Сейчас профессор Кютнер — уважаемый гражданин Веймара, он работает по своей специальности, преподает. Фрау Улла выпускает одну книгу за другой, трудится в местном отделении Общества германо-советской дружбы. И взрослые дети четы Кютнер наконец стали их законными детьми.
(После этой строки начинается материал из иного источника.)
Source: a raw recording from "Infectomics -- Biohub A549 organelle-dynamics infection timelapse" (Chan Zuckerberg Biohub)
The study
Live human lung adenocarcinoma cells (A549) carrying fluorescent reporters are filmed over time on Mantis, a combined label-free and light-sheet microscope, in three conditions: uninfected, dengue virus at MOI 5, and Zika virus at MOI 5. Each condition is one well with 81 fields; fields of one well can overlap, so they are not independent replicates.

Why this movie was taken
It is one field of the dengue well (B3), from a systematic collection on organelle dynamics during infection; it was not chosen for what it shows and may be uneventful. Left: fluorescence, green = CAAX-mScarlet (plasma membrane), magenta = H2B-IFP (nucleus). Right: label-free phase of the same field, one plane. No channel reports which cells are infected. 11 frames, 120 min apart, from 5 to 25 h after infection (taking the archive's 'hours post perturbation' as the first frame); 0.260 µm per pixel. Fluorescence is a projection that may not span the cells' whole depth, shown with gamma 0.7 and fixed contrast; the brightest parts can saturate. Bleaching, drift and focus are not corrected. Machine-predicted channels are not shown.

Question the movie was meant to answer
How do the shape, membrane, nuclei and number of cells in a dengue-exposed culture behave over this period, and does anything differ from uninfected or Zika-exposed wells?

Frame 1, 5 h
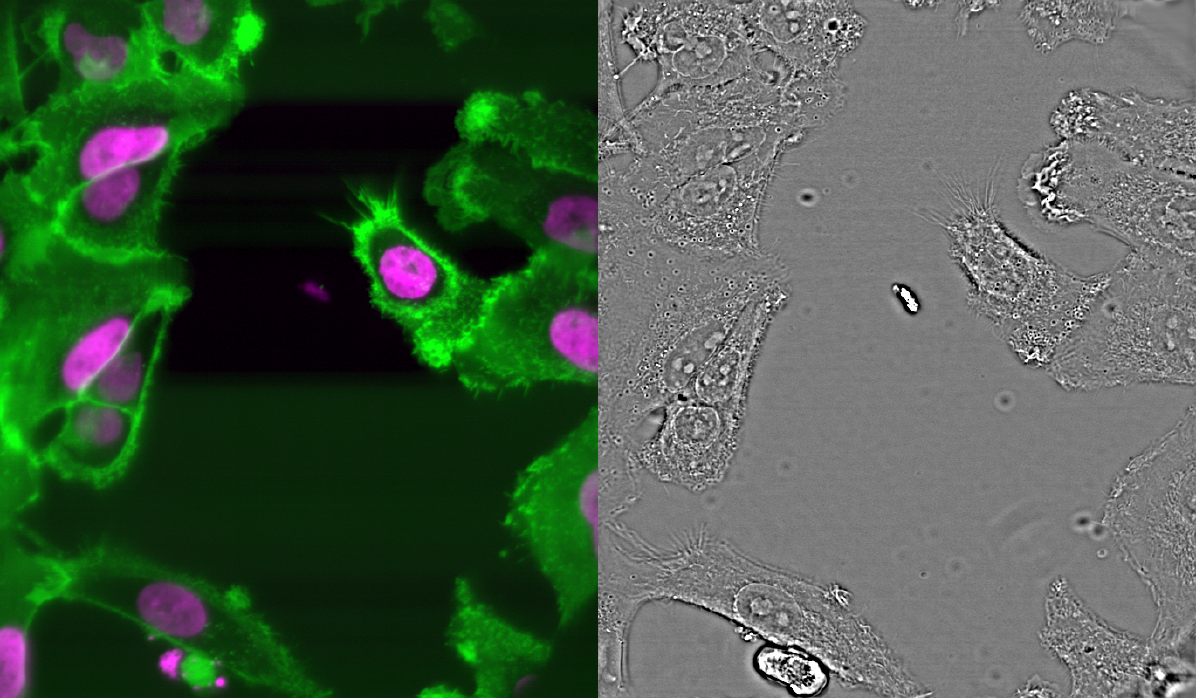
A549 cells are lung adenocarcinoma epithelial cells that adhere, spread, crawl and divide as loose sheets. CAAX-mScarlet is lipid-anchored to the inner face of the plasma membrane, so it reports edges, ruffles and protrusions; H2B-IFP sits in chromatin and reports nuclear shape, division and death. From other work, dengue enters by endocytosis, fuses in endosomes and replicates on remodelled ER, with new virions typically appearing from about half a day onward. The movie asks whether that hidden cycle eventually alters cell shape, membrane, nuclei or number. Neither reporter marks infection, so no cell here can be called infected.

At 5 h the culture looks largely healthy and subconfluent. Cells are flat and spread around a wide open space, and their oval nuclei show dark nucleolar gaps in H2B, with no condensed mitotic chromosomes. One cell at the border of the space extends a spray of thin processes, either filopodia or retraction fibres, while its neighbour carries a curved, ruffled lamella, suggesting active motility. Closely paired nuclei with membrane between them probably belong to abutting or overlapping cells, perhaps sisters. Beside the elongated lower cell, a compact refractile body with H2B-positive fragments is probably an apoptotic remnant; at this stage, it need not reflect virus.

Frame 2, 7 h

…Кончается восхитительный лес, и вот он, лагерь. Это уныло-огромное плато. Оно заканчивается обрывом, где внизу, окутанная голубоватым туманом, лежит лесистая очаровательная Тюрингия. Плато застроено чистенькими полубарачного типа домиками. И каждый такой домик — жилище дьявола! Вот здесь заключенные проводили свои последние часы перед казнью, здесь был карцер, здесь в подвале казнили… В стены вбиты железные крюки, на эти крюки накидывали петли, и тела людей висели, как туши в мясной лавке, рядом, почти касаясь один другого. Тут же стоит переносный — всего в три ступеньки — эшафот и лежит тяжелая дубина, предназначенная либо для того, чтобы добивать жертву, либо для того, чтобы палач действовал дубиной, а не ногой, выбивая из-под ног казнимого подло низенький переносный эшафот. Простейшая механизация, так сказать!